The University was number one on Newsweek’s list last September as well. And in 2006, it was ranked first on The Advocate’s list of best schools for LGBT students.

Rising College senior and Chair of the Lambda Alliance Corinne Rich wrote in an email that she is “absolutely thrilled” to see Penn top the list again, citing Penn’s nature as a “relatively progressive, forward-thinking institution” as a pivotal reason for the success the school has had in ensuring a comfortable atmosphere for its LGBT students.

Newsweek compiles its list by drawing from rankings of LGBT-friendly schools published by The Advocate and and combining them with measures of academic strength such as selectivity and average SAT and ACT scores.

Newsweek also ranked Penn among the top 25 schools in six other lists, including first among most diverse schools and second among most desirable large schools.

Rich wrote that the reason Penn makes the gay-friendly ranking year after year is mainly because of the dedicated community members who “never stop working to improve life for LGBT staff, faculty and students on this campus.”

“We are fortunate enough to be at an institution that has fostered an environment of tolerance and respect for and between the diverse communities on campus,” she wrote.

LGBT Center Director Bob Schoenberg was also pleased with the Newsweek ranking.

Having worked at the LGBT Center for 29 years, he said that “it’s always very gratifying and exciting to get a positive ranking and high regards.”

Increasing numbers of self-identified LGBT students admitted to the University may contribute to these regards. According to Schoenberg, there were more LGBT and allied students admitted for the Class of 2015 compared to the Class of 2014.

Furthermore, Schoenberg said this was the second year that Penn used a flagging system to identify these students during the admissions process.

LGBT students are identified based on what they write in their application essays and list as their extracurricular activities. Unlike ethnicity and gender, which can be identified by responses in a check-box, sexual orientation and gender identity can only be recognized if applicants choose to self-identify as LGBT within another section of the application.

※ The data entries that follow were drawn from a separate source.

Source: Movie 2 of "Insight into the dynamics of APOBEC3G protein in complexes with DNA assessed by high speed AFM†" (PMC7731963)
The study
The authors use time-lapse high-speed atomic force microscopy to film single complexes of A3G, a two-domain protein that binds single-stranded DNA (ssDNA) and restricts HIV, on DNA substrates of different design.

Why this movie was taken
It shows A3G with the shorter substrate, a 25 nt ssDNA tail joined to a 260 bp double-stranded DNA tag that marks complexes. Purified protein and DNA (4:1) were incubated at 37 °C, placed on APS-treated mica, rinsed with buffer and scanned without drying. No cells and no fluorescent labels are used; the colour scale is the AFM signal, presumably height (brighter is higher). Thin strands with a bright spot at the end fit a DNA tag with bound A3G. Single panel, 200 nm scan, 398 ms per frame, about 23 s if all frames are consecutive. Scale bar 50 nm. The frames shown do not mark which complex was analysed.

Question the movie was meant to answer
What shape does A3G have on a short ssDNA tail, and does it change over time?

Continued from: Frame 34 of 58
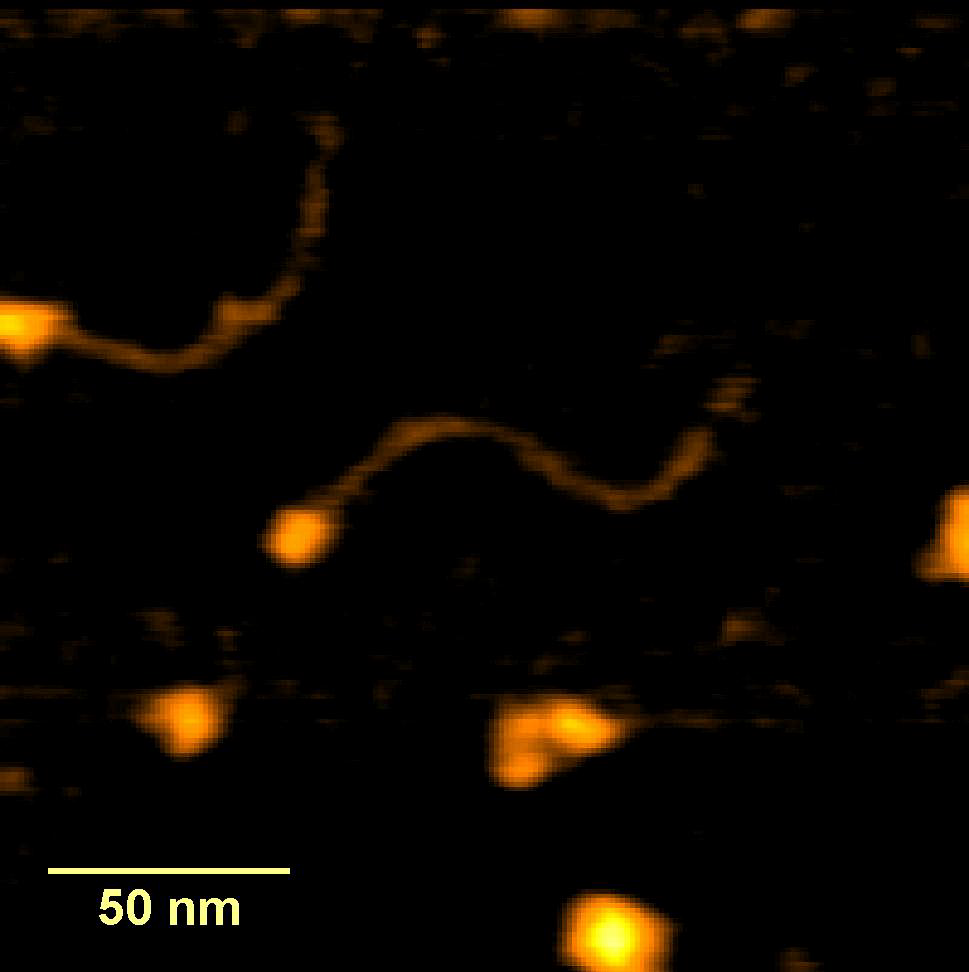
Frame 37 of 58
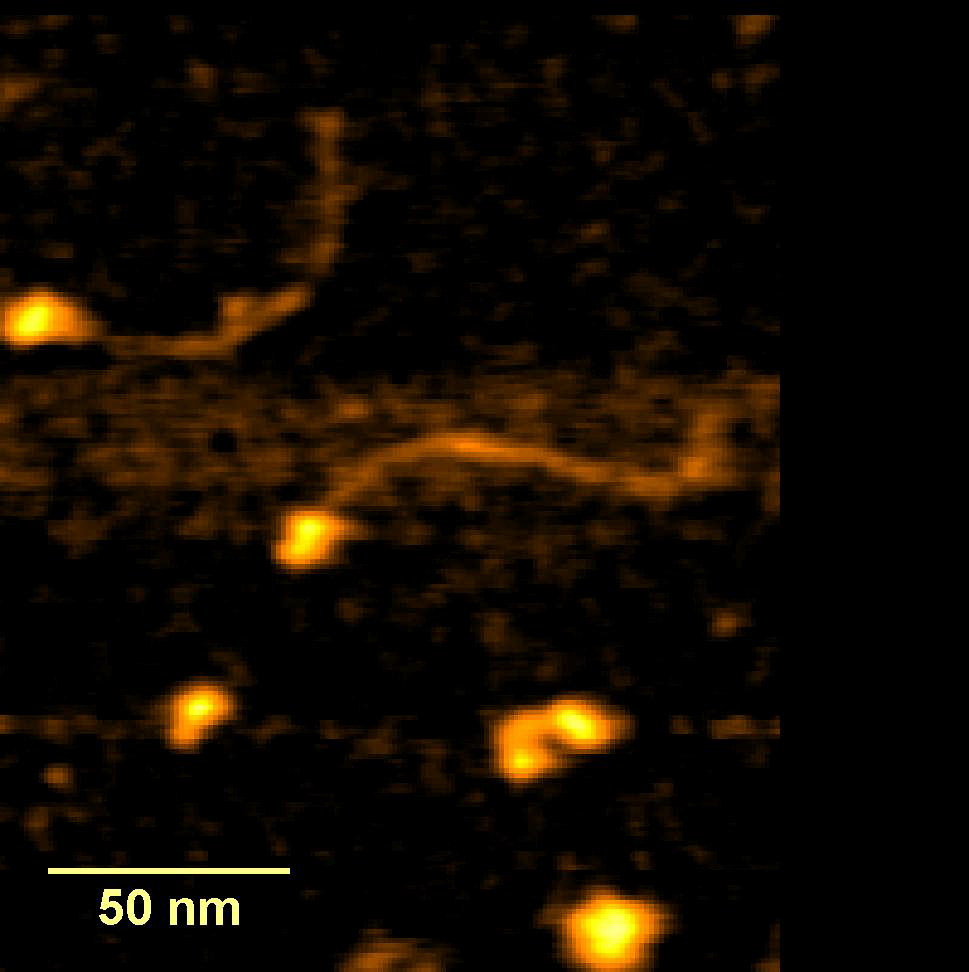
The lower A3G stays bound while its duplex keeps moving: the S-shape flattens at frame 35, bends sharply again at 36 and is flatter at 37, with its free end turned away from the protein's side. The strand stays about 100 nm long, so it is changing shape rather than being lost; thermal motion probably drives this, with some push from the scanning tip possible. This A3G is round at frame 34, elongated at 35–36, and at 37 has at most a slight waist with a single main peak. Untagged particles also look sharper in that scan, so this is no evidence of opening.

The same sharpening probably explains the deeper notch in the three-armed particle, whose hook otherwise holds. The free two-lobed particle does not clearly reopen, leaving the tethered-lobe idea untested.

The upper A3G keeps its unlooped tag. The low spur midway along that duplex lasts through all four frames. It has stayed at nearly the same spot on the mica since the first frame, while the DNA's free half took several paths, so it is more likely a small fragment stuck beside the DNA than a kink or a second full A3G.

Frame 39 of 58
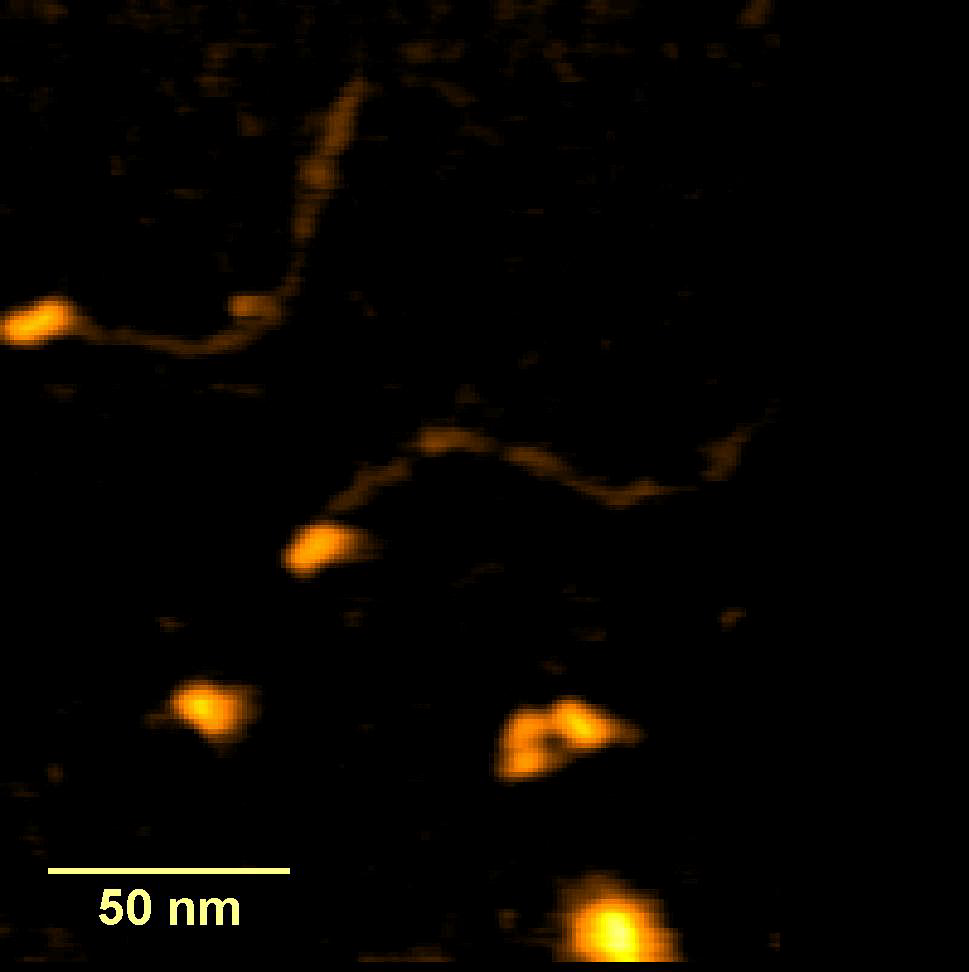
The lower A3G keeps its hold as a single globule. The slight waist at frame 37 gives way at 38 to an elongated body that lasts through frame 39, so it was not lasting domain separation. The faint flank at 39 also appears on untagged particles and probably reflects poor tip tracking in that scan. Its duplex keeps the same arched start, while the free end swings outward at 38 and reaches the scan edge, again consistent with thermal motion around an anchored protein.

The upper A3G also stays bound. Its duplex bends close to the low spur, which looks more like a small knob at 39. A small fragment fixed there could pin and kink the DNA, which would explain why the stretch between it and the A3G has moved so little. Folded DNA is less likely, because the spur kept its place while the duplex looped and opened again.

The free, formerly two-lobed particle remains closed: the faint arm at 38–39 is too low to be the earlier lobe. The three-armed particle's hook nearly closes around a gap at 39, suggesting its arms can approach each other, though this needs to persist.

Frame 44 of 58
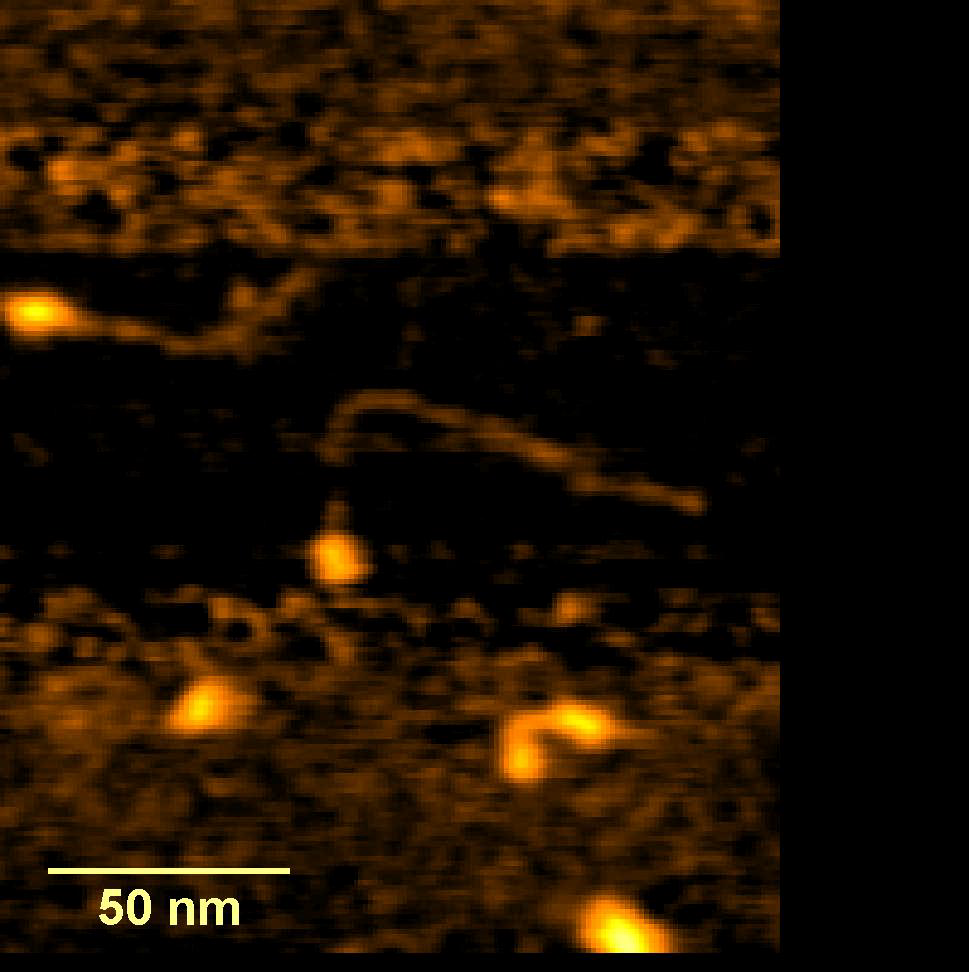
The lower A3G again serves as a pivot, and this time its duplex swings both ways. Between frames 39 and 40 the free end crosses about 150 nm to the upper complex's side, stays there through frame 43, then swings back by frame 44, each crossing within about 0.4 s. Such a reversal fits thermal motion on a flexible joint, though a push from the scanning tip cannot be excluded. At frame 43 the strand comes almost against the upper duplex, but parts from it by the next frame, so neither complex captures the other's DNA.

At frame 44 a gap separates the duplex from a short stub on the protein. The visible strand measures about 83–88 nm, and adding the gap and stub restores the roughly 100 nm path seen before the swing. The tag is therefore probably still tethered, the missing part being ssDNA tail or poorly tracked duplex in this noisy scan; release remains possible.

The lower A3G shifts only about 5 nm and alternates between round and elongated, never clearly two lobes. The three-armed particle's closure at frame 39 did not last. The free closed particle shows a notch between two spots about 7 nm apart at frame 43 only; lasting one scan, this is not a clear reopening. The upper duplex's knob persists.

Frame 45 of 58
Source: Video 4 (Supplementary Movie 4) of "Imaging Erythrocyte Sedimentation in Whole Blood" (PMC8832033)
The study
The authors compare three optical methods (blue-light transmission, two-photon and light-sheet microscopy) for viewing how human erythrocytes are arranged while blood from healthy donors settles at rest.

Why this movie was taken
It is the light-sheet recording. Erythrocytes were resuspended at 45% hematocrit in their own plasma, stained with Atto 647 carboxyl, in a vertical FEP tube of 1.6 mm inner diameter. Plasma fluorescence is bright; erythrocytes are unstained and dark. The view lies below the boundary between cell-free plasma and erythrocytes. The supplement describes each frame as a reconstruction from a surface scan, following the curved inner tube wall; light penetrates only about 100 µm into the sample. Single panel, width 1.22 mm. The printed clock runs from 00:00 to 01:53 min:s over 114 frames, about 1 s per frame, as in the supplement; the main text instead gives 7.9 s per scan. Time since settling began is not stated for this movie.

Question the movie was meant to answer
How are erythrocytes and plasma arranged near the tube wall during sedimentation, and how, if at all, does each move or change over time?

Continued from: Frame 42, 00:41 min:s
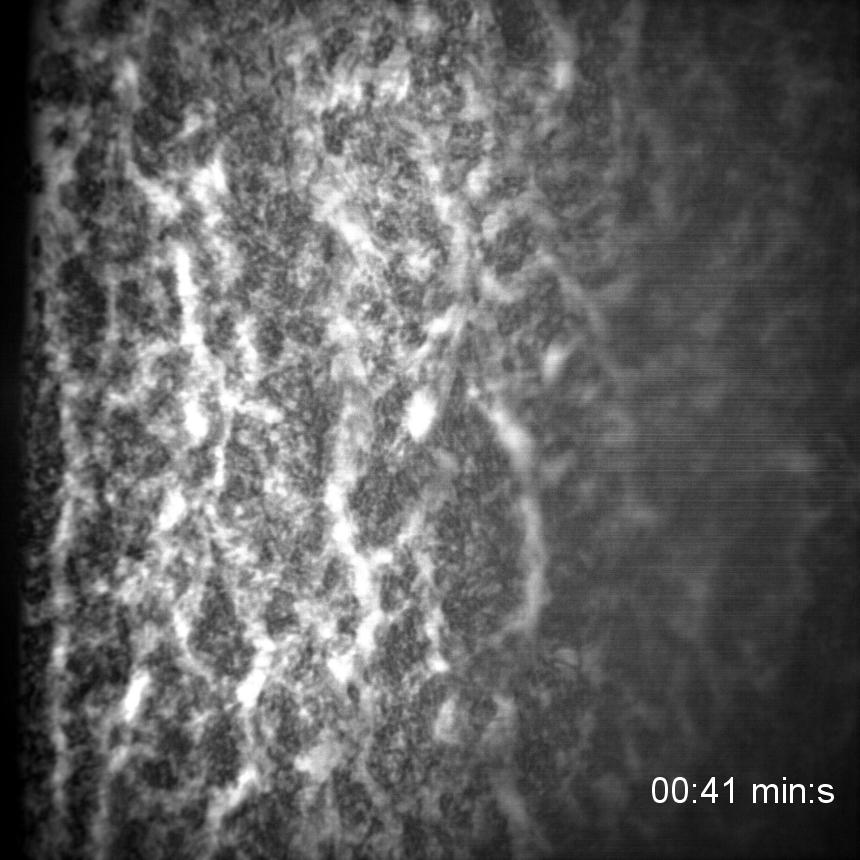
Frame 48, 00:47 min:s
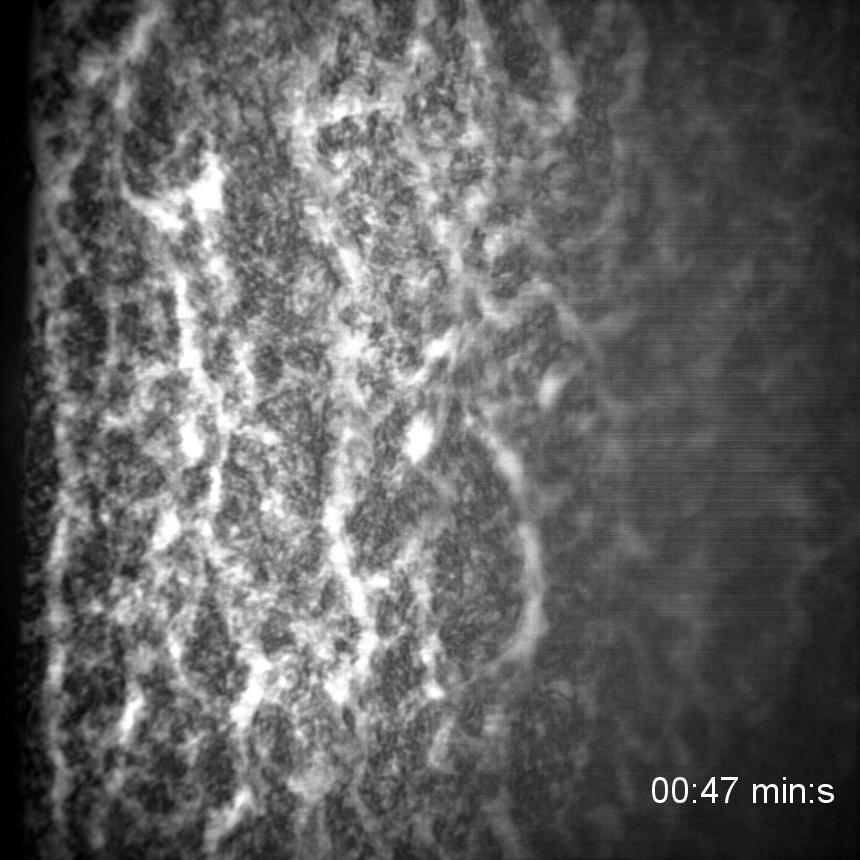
The erythrocyte network keeps sinking as one connected mass, but it slows most near the brighter lateral edge. In six seconds the oval's border descends about 38 µm, the compact plasma pocket about 34 µm, and the teardrop and aggregates near that edge about 28–30 µm, or roughly 5–6.5 µm/s. Cells on the opposite, dimmer side still sink about 57 µm, or 9.5 µm/s. Compaction, which makes it harder for plasma to escape, probably contributes to the slowing, but so uneven a change also suggests stronger drag or tighter packing on one side.

The channel between teardrop and oval stays open and changes little, though its side spur fails to restore the Y as the branch beneath the small aggregate dims. Under the oval's lower end, a thin plasma seam leading toward the bright pocket by its medial flank becomes somewhat clearer. Higher up, separate patches join into a V beneath one aggregate and an arch forms over another, suggesting aggregates separating along their borders, unless material moved in depth.

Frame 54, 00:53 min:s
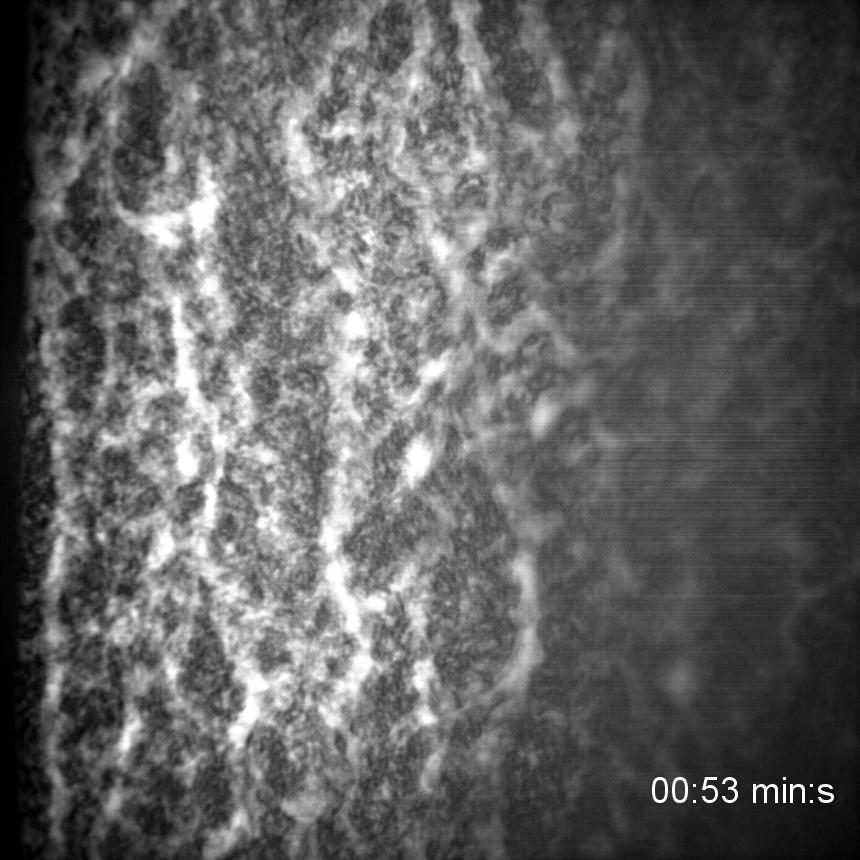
The erythrocyte network now settles without much internal reshuffling, although its sides sink at very different rates. In six seconds the teardrop and aggregates near the brighter lateral edge descend about 27 µm, the oval about 40 µm and cells on the opposite, dimmer side about 56 µm, roughly 4.5, 7 and 9.5 µm/s. The mass is therefore being sheared smoothly rather than moving as a block: neighbours keep their order while the far side gains on the near one. The teardrop and the compact plasma pocket keep their outlines, and the channel between teardrop and oval stays continuous, its longest-lived opening so far. A denser, more tightly linked network would probably yield less readily.

Rearrangement concentrates above and lateral to the oval aggregate. The plasma seam along its upper lateral border progressively fades and loses continuity, while its lower part stays bright and still curves beneath the oval. A faint crosswise seam appears above it, and small dark cell clusters emerge amid plasma nearby. Cells are probably crowding into the old border as packing loosens above, unless material moved in depth. Higher up, the recently formed plasma arch also breaks, whereas the V persists. Upward flow remains undetectable.

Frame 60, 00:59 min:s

Only two programs at Penn — the Penn Law School and the Wharton MBA program — provide optional questions for applicants to identify their sexual orientation and gender identity, according to Schoenberg.

LGBT students who are flagged do not gain an advantage over their peers in the admissions process, Schoenberg said. “No preferential treatment is given to the students in the admission process,” he said. “Penn values diversity of all kind.”

Rather, if any of these students are admitted to Penn, they will subsequently have the opportunity to receive help from Schoenberg and members of the Lambda Alliance to become more acclimated to campus life.

Lambda Law, an LGBT-interest organization at Penn Law, also provides mentorship to newly admitted students.

C.J. Wahl, president of Lambda Law and rising second-year Penn Law student, said his organization is “very engaged in the [admissions] process” when it comes to attracting prospective LGBT students to apply and enroll at the Law School.

He said that Lambda Law reaches out to these students on Penn Law preview weekends, taking them out to dinners and answering questions.

“There is a very LGBT-accepting environment at Penn Law,” he said.